Frontier models saturate most static benchmarks, yet reliable long-horizon autonomy, calibrated reasoning and a shared definition of general intelligence all remain open — so any single 'percent to AGI' is a guess dressed as a number.AI can already help with many kinds of thinking, but it still makes confident mistakes and struggles to carry a big job through on its own.
We are here
Benchmarks saturate while autonomy lags — Frontier models top out static benchmarks like MMLU and ARC-AGI-1, yet still struggle with long-horizon autonomy, exposing a gap between test scores and real agency. Next up — Forecast: "weakly general" AI (expected 2028).
01 · Where we stand
Four tests between here and the goal
Each threshold is a falsifiable claim with a named next test. We move the meter only when a result is public.
Broad cognitive competenceLearn many different kinds of workIn progress
62%
Next testARC-AGI-2 and held-out expert evals resistant to training-data leakage
Long-horizon autonomyFinish long jobs without hand-holdingEarly
28%
Next testMETR 50%-task time horizon extending from hours to multi-day tasks
Calibrated reliabilityStay reliable when things get weirdEarly
18%
Next testPre-registered external safety and calibration evaluations on frontier deployments
THRESHOLDS — Thresholds for AGI.
02 · How we got here
The record behind the verdict
Major events set large; context events set small but never hidden. Everything below the TODAY rule is a schedule, not a result.
The symbolic dream moved the field from turing asks "can machines think?" to the perceptron learns from data.

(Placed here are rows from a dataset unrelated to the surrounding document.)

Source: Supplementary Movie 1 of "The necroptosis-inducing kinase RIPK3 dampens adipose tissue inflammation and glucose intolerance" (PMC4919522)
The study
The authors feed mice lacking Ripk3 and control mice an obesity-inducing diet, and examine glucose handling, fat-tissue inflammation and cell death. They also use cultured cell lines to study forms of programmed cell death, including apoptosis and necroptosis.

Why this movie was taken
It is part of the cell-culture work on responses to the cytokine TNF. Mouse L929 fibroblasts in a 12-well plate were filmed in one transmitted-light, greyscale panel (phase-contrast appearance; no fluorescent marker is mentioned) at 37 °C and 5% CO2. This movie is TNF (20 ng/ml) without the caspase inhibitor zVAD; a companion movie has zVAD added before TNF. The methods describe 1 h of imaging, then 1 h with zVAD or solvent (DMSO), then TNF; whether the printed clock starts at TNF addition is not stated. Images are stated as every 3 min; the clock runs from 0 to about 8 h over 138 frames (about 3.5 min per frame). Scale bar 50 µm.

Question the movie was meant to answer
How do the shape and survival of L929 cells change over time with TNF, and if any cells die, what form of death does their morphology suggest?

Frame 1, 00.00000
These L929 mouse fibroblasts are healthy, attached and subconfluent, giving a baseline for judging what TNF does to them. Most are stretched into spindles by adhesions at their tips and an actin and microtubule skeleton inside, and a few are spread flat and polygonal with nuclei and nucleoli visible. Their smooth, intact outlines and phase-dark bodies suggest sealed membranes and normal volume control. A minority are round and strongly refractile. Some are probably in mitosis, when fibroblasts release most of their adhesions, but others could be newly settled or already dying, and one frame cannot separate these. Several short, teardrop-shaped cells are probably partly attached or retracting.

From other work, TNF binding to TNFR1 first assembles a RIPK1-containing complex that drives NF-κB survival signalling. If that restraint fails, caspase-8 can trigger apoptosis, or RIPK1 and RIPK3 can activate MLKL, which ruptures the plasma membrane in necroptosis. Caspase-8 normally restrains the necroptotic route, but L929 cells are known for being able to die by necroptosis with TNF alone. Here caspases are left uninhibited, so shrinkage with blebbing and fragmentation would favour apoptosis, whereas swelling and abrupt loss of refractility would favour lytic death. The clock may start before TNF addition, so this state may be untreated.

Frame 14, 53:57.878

The results narrowed the next question without closing it.
1950
Turing asks "Can machines think?"
Alan Turing's paper proposes the Imitation Game (Turing Test) as an operational bar for machine intelligence.
Winters and the wilderness moved the field from the first ai winter sets in to the second ai winter. The results narrowed the next question without closing it.
1974
The first AI winter sets in
After the critique of perceptrons and the pessimistic Lighthill report, funding and optimism collapse for roughly a decade.

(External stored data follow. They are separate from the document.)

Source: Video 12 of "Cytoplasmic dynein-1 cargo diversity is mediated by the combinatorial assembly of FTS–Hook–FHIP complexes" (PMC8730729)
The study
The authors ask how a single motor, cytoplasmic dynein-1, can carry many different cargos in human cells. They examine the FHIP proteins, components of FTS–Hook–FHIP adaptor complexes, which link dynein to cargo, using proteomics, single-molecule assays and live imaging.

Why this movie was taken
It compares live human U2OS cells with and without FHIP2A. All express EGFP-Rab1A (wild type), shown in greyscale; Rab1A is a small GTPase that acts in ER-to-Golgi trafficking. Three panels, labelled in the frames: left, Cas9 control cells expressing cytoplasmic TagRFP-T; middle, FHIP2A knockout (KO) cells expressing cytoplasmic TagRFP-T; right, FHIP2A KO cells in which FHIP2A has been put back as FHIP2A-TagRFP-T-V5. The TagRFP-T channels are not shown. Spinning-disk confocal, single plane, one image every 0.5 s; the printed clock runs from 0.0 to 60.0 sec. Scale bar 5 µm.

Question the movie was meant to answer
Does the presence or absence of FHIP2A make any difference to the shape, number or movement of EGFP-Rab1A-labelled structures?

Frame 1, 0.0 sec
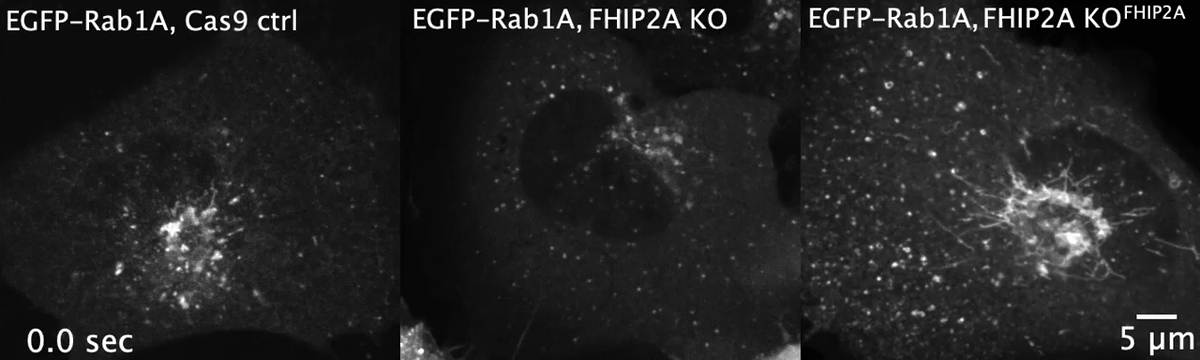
Rab1A, in its GTP-bound state, sits on membranes travelling between ER and Golgi, recruiting tethers and other effectors; EGFP-Rab1A therefore marks the Golgi, ER–Golgi intermediates and the tubules that link them, over a cytosolic pool. In most animal cells, dynein walks these carriers toward microtubule minus ends near the nucleus, which keeps the Golgi gathered there, while kinesins pull the other way. FHIP2A is a candidate link between Rab1A membranes and dynein through FTS and a Hook protein, so the test is whether removing it changes the tubules or their motion.

At the start, the control cell holds a compact juxtanuclear Rab1A cluster with short tubules at its edge and small puncta farther out. The knockout cell still gathers Rab1A membranes beside the nucleus, so some central positioning survives without FHIP2A, but they are a dim, loose group of puncta with almost no tubules. The cell given FHIP2A back has a bright ring-like Golgi sending out long, thin, sometimes branched tubules, plus many peripheral vesicles. This exceeds the control, perhaps because FHIP2A is overexpressed, though EGFP-Rab1A level and focal plane may also differ between these single cells. Motility cannot be judged from one frame.

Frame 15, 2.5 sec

Machines that learn moved the field from deep blue beats kasparov to alexnet ignites the deep-learning era. The results narrowed the next question without closing it.
1997
Deep Blue beats KasparovExperiment
IBM's Deep Blue defeats reigning world chess champion Garry Kasparov, the first computer to beat a champion under tournament conditions.

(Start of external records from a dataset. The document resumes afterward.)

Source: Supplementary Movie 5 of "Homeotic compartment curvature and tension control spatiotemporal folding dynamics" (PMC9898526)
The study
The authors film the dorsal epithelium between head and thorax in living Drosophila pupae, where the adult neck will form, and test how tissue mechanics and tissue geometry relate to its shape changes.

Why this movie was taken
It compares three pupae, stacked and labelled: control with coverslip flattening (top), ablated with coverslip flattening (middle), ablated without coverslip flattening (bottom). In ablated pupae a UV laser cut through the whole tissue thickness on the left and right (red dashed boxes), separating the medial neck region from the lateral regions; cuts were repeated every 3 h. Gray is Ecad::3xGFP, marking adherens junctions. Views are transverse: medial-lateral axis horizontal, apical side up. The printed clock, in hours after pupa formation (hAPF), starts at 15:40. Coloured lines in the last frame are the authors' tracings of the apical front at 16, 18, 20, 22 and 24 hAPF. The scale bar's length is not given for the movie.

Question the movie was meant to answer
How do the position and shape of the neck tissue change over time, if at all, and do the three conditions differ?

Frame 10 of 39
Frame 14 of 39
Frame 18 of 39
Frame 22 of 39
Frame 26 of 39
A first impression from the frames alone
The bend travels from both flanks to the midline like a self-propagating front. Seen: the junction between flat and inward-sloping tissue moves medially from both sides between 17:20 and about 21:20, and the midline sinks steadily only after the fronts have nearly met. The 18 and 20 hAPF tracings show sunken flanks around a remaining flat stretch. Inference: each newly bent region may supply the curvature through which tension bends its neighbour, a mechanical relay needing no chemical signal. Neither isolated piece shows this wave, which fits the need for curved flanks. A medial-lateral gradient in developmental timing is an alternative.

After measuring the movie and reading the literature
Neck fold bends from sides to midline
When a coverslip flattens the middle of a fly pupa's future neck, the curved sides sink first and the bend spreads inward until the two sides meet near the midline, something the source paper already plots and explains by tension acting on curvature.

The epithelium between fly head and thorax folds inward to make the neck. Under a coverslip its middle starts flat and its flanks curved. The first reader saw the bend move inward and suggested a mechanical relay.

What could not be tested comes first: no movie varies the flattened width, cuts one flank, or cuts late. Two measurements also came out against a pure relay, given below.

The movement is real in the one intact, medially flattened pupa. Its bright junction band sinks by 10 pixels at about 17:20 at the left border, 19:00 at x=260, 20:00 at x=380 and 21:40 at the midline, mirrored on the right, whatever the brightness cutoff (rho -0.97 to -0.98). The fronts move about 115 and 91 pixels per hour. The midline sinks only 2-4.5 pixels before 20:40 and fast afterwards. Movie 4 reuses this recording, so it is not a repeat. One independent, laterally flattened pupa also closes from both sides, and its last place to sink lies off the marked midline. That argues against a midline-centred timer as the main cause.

Foundation models and agents moved the field from the transformer architecture to forecast: "weakly general" ai. The results narrowed the next question without closing it.
2017
The transformer architectureTheory
"Attention Is All You Need" introduces the transformer, the attention-based architecture that underpins virtually every modern large language model.
Benchmarks saturate while autonomy lagsWe are here
Frontier models top out static benchmarks like MMLU and ARC-AGI-1, yet still struggle with long-horizon autonomy, exposing a gap between test scores and real agency.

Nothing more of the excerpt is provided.